El arquitecto Luís Fingermann, cuenta la extraña sensación de vivir en una San Pablo vacia y violenta.
La Política On Line ofrece aquí el relato electrizante de Luís Fingermann, un prestigioso arquitecto que construyó la reconocida Universidad Estatal de San Pablo (USPI) y que relata como vivió la cinematográfica ola de violencia que vivió la ciudad más grande y rica del Brasil, el pasado martes 16 de mayo.

Por Luís Fingermann

Vivo en San Pablo hace 65 años y nunca he pasado una situación igual. Es usual que cuando algún extranjero viene aquí, nos pregunte como es vivir en una ciudad de 40 millones de personas, donde más de la mitad es pobre "!Esto puede explotar en cualquier momento!", me decía hace tiempo un arquitecto amigo que vino de New York.

Y ese es el paisaje habitual de San Pablo. La sensación de que todo, algún día, podrá explotar. Paradojas del sistema, nos encontramos en uno de los centros industriales más poderosos del planeta, y en uno de los cinco países con mayor desigualdad del planeta.

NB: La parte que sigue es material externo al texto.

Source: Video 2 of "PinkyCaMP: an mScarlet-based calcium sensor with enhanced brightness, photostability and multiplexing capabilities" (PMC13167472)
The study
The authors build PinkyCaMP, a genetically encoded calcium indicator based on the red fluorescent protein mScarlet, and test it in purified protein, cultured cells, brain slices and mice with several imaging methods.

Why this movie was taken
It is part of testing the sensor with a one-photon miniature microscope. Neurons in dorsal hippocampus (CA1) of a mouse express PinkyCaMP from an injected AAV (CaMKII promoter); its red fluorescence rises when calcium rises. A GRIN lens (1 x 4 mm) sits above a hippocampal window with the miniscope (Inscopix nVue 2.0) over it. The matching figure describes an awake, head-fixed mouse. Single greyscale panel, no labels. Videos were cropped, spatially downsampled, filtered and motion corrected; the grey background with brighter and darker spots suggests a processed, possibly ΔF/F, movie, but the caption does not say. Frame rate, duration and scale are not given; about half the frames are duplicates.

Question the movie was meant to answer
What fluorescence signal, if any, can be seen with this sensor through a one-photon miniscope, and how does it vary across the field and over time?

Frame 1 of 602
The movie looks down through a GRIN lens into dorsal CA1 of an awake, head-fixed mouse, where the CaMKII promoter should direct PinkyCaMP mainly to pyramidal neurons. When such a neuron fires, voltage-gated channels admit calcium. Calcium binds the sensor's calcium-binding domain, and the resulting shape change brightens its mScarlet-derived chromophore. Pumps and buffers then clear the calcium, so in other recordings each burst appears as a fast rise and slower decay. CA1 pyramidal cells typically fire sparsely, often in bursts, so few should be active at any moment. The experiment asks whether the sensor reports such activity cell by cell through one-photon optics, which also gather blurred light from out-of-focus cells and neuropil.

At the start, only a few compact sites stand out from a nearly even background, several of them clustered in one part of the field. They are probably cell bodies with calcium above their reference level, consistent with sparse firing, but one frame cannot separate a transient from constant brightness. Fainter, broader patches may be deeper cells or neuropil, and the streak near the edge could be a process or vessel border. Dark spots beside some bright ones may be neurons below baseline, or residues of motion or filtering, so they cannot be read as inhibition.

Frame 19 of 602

Ayer en San Pablo era un día húmedo, espeso, y el aire de incertidumbre que se vivió fue indescriptible. Desde muy entrada la mañana, el presagio más temido se hacia realidad: los motines continuaban en las cárceles, y la inseguridad se apoderó de todos los ciudadanos.

Sabemos que el efecto cadena corre con velocidad fantasmal, y que las noticias hablaban del "éxito de los vándalos", "de un plan perfecto", lo cual no hacía más que estimular las acciones de estos grupos. Tratan de reducir todo el temible Primer Comando de la Capital (PCC) los cuales seguramente habrán iniciado este desbande, pero hay miles de pequeños grupos armados, que estarán siendo sacudidos por las noticias, y alentadas para actuar.

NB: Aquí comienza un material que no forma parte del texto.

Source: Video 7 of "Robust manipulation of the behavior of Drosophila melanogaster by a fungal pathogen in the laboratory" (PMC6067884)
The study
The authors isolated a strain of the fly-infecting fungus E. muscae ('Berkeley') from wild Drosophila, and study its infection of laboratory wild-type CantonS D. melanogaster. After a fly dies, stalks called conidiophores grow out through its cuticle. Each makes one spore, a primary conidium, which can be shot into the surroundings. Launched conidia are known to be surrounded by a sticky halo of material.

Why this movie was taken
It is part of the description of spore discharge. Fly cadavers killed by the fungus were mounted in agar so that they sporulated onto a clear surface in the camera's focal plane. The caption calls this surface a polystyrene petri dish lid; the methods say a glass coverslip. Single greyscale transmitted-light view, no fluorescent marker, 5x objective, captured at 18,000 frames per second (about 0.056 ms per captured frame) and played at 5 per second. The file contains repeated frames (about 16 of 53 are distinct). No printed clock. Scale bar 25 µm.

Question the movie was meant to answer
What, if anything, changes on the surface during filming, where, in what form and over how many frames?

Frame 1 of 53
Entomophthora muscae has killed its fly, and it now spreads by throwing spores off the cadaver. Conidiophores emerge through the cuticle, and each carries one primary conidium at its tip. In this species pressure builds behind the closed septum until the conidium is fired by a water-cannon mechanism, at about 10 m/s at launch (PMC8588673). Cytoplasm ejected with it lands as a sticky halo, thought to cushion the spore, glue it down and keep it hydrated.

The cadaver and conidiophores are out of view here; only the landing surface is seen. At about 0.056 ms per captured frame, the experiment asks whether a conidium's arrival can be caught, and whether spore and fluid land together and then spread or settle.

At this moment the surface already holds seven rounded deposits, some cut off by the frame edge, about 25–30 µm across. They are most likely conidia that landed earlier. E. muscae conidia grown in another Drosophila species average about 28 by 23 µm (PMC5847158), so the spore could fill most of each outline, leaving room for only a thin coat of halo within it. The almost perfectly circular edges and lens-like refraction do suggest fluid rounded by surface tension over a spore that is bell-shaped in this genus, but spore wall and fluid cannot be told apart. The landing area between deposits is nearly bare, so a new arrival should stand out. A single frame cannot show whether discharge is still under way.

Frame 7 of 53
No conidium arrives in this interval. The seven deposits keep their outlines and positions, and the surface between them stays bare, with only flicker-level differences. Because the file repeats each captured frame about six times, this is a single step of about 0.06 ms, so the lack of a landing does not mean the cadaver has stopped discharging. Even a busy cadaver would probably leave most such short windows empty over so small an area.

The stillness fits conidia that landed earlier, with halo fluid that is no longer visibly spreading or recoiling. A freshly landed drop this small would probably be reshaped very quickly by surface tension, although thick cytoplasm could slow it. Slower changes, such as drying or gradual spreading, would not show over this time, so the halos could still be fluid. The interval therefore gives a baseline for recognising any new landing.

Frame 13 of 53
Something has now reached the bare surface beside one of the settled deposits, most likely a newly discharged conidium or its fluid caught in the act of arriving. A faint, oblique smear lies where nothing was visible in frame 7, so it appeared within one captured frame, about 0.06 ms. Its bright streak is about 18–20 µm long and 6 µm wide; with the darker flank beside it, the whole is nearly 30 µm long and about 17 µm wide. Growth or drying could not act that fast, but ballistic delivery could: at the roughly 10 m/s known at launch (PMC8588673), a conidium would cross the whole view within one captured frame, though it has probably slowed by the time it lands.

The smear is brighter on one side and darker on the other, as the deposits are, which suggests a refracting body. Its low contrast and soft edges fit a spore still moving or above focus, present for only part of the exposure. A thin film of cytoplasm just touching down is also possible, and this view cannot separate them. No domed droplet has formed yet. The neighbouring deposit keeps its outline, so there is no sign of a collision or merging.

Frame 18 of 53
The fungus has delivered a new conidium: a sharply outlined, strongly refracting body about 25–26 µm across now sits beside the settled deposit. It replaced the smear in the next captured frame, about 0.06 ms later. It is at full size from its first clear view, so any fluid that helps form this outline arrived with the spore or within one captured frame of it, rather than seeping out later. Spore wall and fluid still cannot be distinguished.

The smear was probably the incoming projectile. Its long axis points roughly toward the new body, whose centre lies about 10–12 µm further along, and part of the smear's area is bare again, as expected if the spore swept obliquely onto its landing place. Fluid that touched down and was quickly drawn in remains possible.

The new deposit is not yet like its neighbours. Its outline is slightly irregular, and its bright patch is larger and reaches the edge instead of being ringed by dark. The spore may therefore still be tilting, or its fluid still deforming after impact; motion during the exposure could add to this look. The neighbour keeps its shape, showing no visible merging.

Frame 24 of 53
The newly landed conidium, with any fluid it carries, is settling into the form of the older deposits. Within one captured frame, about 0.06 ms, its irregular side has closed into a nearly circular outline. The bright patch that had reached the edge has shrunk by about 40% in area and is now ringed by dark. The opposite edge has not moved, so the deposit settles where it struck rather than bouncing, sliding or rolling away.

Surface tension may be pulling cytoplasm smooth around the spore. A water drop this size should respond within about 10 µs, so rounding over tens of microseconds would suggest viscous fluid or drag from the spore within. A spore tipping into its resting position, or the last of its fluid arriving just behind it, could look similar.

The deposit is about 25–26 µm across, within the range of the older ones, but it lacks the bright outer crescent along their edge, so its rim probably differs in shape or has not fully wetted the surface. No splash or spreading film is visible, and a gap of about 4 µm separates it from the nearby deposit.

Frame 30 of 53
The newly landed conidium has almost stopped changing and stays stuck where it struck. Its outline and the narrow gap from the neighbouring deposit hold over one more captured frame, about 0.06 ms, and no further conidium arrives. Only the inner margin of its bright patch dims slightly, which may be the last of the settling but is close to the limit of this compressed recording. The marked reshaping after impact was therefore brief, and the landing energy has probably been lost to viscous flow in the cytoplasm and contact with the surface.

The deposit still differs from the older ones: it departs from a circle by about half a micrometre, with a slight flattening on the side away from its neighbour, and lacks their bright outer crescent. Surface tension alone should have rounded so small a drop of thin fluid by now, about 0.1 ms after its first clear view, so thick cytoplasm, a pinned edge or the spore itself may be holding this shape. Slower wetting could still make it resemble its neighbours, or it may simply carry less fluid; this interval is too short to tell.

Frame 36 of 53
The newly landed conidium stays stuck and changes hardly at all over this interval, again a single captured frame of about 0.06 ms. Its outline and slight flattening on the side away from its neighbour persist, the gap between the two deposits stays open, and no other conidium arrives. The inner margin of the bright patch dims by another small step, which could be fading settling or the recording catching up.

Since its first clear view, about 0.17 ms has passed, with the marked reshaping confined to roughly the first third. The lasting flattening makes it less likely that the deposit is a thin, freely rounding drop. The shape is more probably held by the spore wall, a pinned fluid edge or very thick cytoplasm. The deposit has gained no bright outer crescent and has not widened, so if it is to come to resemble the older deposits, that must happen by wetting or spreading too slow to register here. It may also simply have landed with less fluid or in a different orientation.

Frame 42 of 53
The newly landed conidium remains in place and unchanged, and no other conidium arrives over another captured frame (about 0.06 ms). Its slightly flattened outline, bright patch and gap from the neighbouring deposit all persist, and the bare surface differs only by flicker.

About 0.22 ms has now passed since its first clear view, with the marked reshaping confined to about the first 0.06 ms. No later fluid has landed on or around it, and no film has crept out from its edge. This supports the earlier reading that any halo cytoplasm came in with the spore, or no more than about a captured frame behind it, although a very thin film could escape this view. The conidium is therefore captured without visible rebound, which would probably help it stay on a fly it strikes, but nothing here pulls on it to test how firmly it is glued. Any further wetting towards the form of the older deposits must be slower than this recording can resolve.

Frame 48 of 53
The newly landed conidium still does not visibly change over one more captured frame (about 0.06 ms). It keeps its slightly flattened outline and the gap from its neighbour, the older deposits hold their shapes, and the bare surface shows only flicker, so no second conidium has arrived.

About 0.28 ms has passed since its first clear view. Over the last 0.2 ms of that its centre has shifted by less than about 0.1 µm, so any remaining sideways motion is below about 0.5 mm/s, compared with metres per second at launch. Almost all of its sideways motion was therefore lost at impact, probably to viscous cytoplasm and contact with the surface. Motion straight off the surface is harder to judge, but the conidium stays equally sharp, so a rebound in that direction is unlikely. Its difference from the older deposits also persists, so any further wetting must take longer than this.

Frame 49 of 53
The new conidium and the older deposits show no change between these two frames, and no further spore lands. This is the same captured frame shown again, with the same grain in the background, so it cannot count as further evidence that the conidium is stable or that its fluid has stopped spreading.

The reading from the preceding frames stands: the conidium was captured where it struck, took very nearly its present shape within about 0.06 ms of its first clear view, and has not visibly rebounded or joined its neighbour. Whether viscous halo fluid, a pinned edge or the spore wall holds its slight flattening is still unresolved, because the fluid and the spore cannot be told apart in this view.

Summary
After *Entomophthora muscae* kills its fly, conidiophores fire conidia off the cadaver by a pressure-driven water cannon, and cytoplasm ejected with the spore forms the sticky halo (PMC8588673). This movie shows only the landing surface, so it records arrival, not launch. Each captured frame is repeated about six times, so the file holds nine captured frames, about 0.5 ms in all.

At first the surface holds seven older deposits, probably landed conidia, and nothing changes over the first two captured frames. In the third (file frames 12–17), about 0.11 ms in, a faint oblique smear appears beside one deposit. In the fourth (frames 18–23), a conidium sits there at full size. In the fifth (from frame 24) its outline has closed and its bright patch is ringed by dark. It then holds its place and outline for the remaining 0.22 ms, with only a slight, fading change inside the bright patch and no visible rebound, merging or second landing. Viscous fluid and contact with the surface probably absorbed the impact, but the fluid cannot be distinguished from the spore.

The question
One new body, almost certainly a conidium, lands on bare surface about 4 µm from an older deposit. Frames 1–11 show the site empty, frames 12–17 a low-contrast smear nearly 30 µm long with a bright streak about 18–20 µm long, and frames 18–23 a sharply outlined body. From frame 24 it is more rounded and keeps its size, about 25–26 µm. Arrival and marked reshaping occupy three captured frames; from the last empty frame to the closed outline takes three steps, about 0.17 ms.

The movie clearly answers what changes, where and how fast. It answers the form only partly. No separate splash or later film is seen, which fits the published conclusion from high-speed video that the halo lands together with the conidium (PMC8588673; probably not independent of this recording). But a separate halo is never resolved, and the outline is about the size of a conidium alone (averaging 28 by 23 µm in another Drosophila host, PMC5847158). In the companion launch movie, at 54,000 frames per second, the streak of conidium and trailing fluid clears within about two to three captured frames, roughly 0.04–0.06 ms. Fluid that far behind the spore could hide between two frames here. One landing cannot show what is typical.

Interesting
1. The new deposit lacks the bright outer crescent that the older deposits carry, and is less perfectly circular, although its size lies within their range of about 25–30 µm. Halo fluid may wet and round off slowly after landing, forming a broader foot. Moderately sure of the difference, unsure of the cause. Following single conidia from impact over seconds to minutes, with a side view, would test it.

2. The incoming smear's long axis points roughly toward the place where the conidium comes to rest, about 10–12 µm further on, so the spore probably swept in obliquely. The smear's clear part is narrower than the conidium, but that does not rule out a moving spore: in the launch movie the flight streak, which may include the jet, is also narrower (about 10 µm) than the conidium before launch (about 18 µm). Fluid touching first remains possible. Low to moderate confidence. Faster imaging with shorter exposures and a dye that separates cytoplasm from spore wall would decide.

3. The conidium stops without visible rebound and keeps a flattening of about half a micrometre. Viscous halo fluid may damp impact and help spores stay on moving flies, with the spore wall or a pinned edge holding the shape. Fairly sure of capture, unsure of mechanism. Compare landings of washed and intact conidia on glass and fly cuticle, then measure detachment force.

Hubieron más de 80 muertos en estos tres días, motines centenarios en diversas cárceles con datos que nunca conoceremos con precisión, un transporte público casi paralizado por el temor a que los incendien - solo ayer quemaron más de 50-, lo que en esta ciudad dinámica, esquizofrenica y vigorosa implicó ayer vivir bajo un silencio sepulcral.

Calles vacías, colegios sin alumnos, miradas extrañas entre vecinos, cada cuadra se transitaba con el riesgo de ser atacado y formar parte de esos números fríos que hoy aparecen en los diarios.

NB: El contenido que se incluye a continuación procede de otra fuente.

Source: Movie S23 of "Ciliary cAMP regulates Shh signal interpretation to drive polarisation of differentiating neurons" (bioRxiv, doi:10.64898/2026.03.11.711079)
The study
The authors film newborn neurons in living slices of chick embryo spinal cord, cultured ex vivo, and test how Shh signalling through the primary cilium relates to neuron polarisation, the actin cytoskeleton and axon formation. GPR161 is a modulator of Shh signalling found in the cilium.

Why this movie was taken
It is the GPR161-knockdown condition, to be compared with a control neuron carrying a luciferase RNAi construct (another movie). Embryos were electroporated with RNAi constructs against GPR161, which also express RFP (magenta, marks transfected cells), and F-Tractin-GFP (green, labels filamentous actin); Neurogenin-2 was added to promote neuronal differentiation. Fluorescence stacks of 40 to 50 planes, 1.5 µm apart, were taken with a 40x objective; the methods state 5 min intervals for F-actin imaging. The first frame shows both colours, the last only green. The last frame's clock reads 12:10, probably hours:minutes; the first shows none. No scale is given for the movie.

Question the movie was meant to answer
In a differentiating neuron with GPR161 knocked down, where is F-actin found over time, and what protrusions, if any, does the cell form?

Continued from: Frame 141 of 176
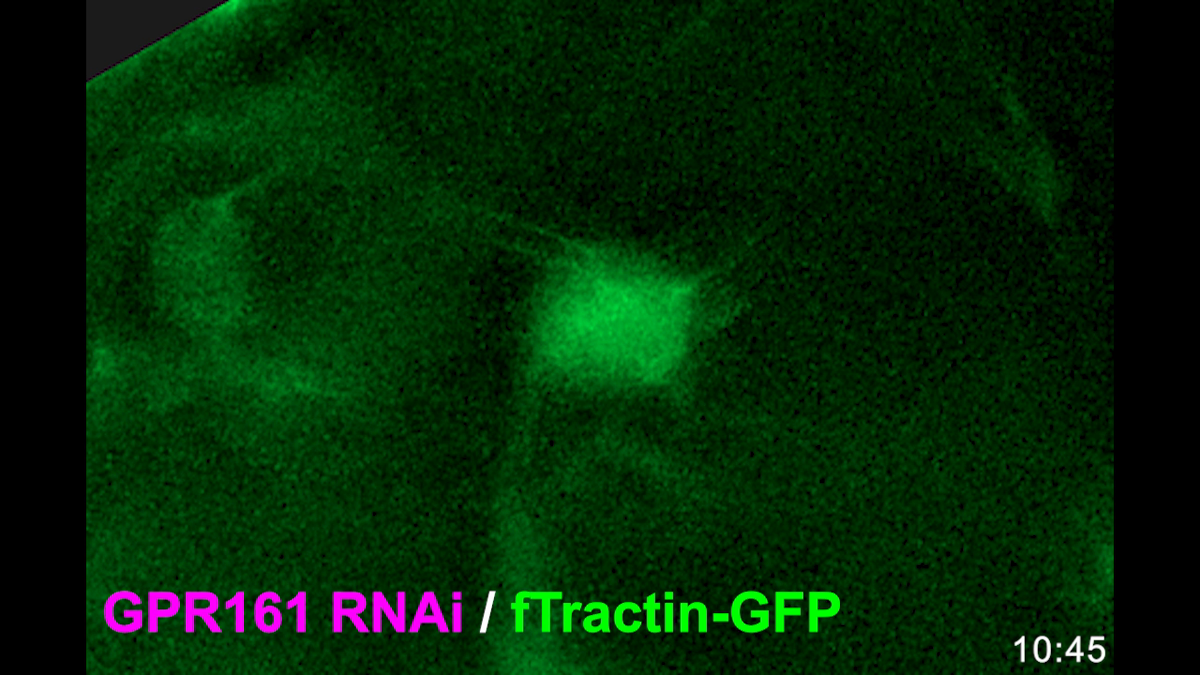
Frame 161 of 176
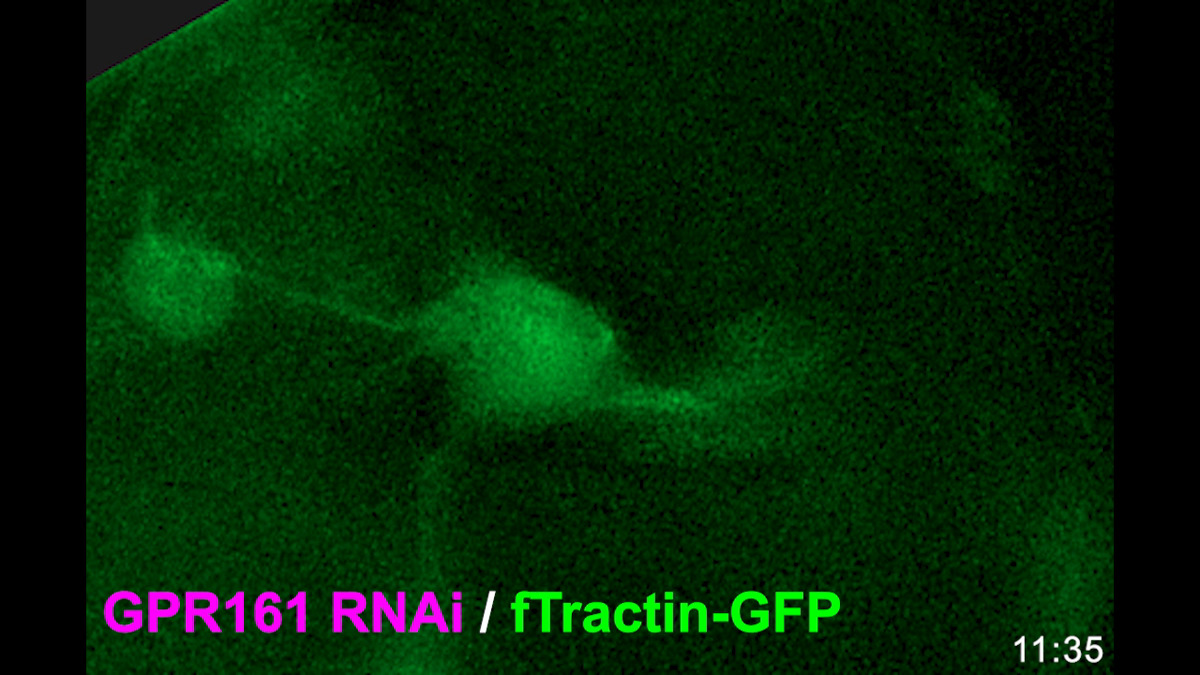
The neuron builds, nearly loses and rebuilds a process on the side where its earlier front collapsed. At 10:50 F-actin forms foci at several soma corners. By 11:00 the strongest focus lies at this pole, at the base of a fine process, and it intensifies to 11:10. At 11:15 the focus has given way to a thick, curved neck with a splayed tip, and the process is long and straight by 11:20. It grows against the tissue drift, so this is real extension. Local nucleation probably seeded it, followed by spread of F-actin or cytoplasm into the shaft.

The extension is not steady. The shaft is thinner by 11:25, and at 11:30 only short, splayed spikes remain, with more than half the length gone. By 11:35 the process is out again to about its former reach, now ending in a broad, lobed, growth cone-like fan. Retraction and rapid regrowth would explain this, though the shaft may have swung out of the imaged depth at 11:30.

At 11:30 the soma also draws out a tapering process on the opposite side, pointing to a rounded neighbour; by 11:35 a fine strand spans much of that gap, so it probably belongs at least partly to this cell. The older flank process is dim but continuous from the soma to the field edge, and it moves with the soma, supporting attachment. Its distal end is out of view, so neither process can yet be ranked as the axon.

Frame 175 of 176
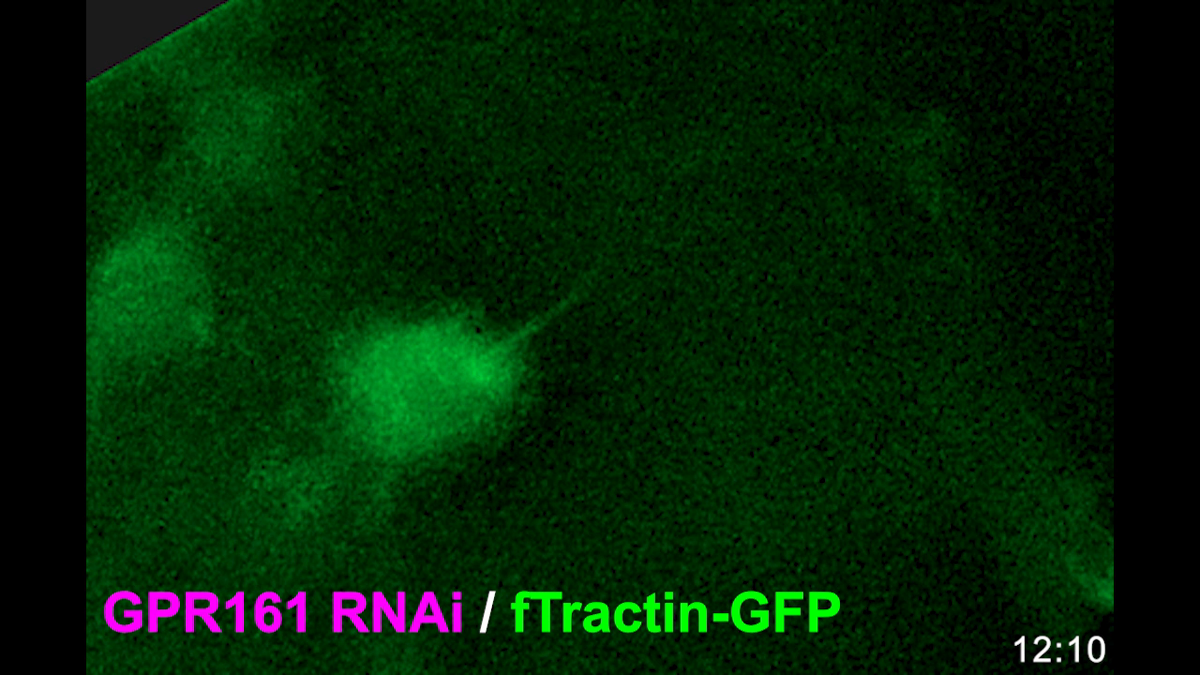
The neuron collapses its newest process again and ends the movie with no established axon in view. By 11:40 the growth cone-like fan and shaft are gone, leaving short corner spikes, and the soma bristles with stubby protrusions on other sides. Such rapid loss suggests retraction or actin disassembly, though defocus could contribute. The strand towards the rounded neighbour also vanishes.

F-actin then concentrates at the opposite pole: a bright focus at 11:45 sits at the soma edge at 11:50, and at 11:55 lies farther out in a dim, blunt bulge. By 12:00 that bulge is a diffuse patch set apart from the soma, so it is either a detaching or collapsing protrusion or a structure beside the cell, and it dims afterwards. At 12:00 a long, straight filopodium already projects from the other side, before a clear focus brightens at its base by 12:05; both persist at 12:10. Local actin assembly probably switches between poles, without lasting stabilisation, and here the filopodium did not wait for a visible focus.

The flank process can still be followed faintly towards the field edge at 11:45 to 11:55, but by 12:05 only a short taper remains at the soma. Some signal persists at the edge, so its distal part may have thinned, left focus or separated, and its axon candidacy is weakened rather than excluded. The soma compacts and shifts farther than tissue drift. Whether this instability reflects GPR161 loss requires the control.

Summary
A newborn neuron explores with actin-driven protrusions, and in other neurons microtubule entry helps stabilise one as the axon. This GPR161-knockdown neuron polarises repeatedly without visibly stabilising one process to the end. It starts with F-actin in the soma corner and the branched process beside it, which becomes dominant by 6:20. A growth cone-like end forms on a thin shaft by 7:05, while the soma moves forward, retreats, then moves forward again from 7:35 to 7:55, drawing out a trailing process. The leading end turns by 8:25, and by 8:55 both poles bear F-actin-rich ends. The former rear extends to 9:15, but by 9:30 a flank outgrowth is the most F-actin-rich process, and both older processes are lost from view by 9:55. A rebuilt front collapses by 10:35. The flank process reaches the field edge at about 10:40 and can be traced there until about 11:55. Another process grows from 11:15, shortens sharply at 11:30, re-extends at 11:35 and is gone by 11:40. At 12:10 the soma is compact, with one filopodium and a faint taper where the flank process was.

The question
The movie answers this partly. F-actin concentrates in process tips, process bases and transient somal foci, switching between poles and flank. The cell forms filopodia, lamella-like sheets and several processes with growth cone-like ends, some lasting an hour or more, but none becomes an established axon in view. Frames 1, 55 (7:10), 85 (8:25), 111 (9:30), 139 (10:40), 161 (11:35) and 175 (12:10) show this sequence. The flank process is the main doubt, because its tip left the field. Defocus could hide thin processes, and no axon or microtubule marker confirms identity. In the luciferase control movie (S22), by contrast, one long process with a branched F-actin-rich end is kept from the start to 9:20, while a second soma process is lost between 3:50 and 4:35. That neuron already had its long process when filming began, so stages may differ. A GPR161-knockdown neuron with a membrane marker (S3) also forks and loses processes. The comparison fits a stabilising role for GPR161, but these are single cells and the movies do not measure knockdown.

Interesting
1. Somal F-actin foci preceded the flank process (9:10 to 9:20), the short-lived rebuilt front (10:05 to 10:25) and the late process (11:00 to 11:15). The focus at 11:45 led only to a blunt bulge, and the last filopodium appeared before its base focus. Foci may mark nucleation sites that need further stabilisation. Moderately sure. Test: image F-actin with EB3 and a centrosome or cilium marker, and activate Rac locally.

2. Soma and tip often moved out of step: the soma retreated at 7:10, the tip advanced by 7:30, and the soma then moved forward by 7:55 with the rear still anchored. This could couple translocation with axon formation. In mouse postnatal neuroblasts GPR161 knockdown impairs nuclear movement (PMC12309678), so soma movement here would be worth comparing with controls. Fairly sure of the movement, unsure of its cause. Test: label nucleus and myosin, inhibit myosin II, or cut the rear attachment with a laser.

3. F-actin signal in the flank outgrowth rose from almost nothing at 9:10 to exceed either older process by 9:30, while the long process fell to roughly a quarter of its 9:10 signal by 9:40. The soma dimmed too, and the foot-ended process was weak throughout. This suggests competition for a limited resource, but parallel decline, defocus or light damage could also explain it. Tentative. Test: ablate one process and measure F-actin in the others, with lower-light controls.

Luego de dejar a mis tres hijos en casa, fui a la Avenida Paulista, la más importante de aquí, donde se despliega el centro financiero de San Pablo. La bolsa de valores estaba cerrada desde bien entrado el mediodía, las oficinas sin gente y la población en los bancos sacando dinero por precaución o ingenuidad, pero en cantidades inusuales.

En Brasil vivimos acostumbrados a esta sensación de control inexplicable. Somos 40 millones, y vivimos expuestos a la violencia y a la criminalidad. Pero, sin embargo, tratamos de mantener una vida abierta, caminando con tranquilidad, sin vivir enjaulados en autos blindados, ni enviar a nuestros hijos al colegio con seguridad privada. Eso intentamos, al menos.

Pero, días como estos, no hacen más que nublar nuestras mentes. Estamos en una ciudad sitiada, donde todo parece posible, y el silencio que muchas veces es paz y tranquilidad, aquí se vive como un acto inexplicable: una San Pablo vacía y sin bullicio es fisonómicamente otro sitio, otro lugar, en el cual no quiero vivir.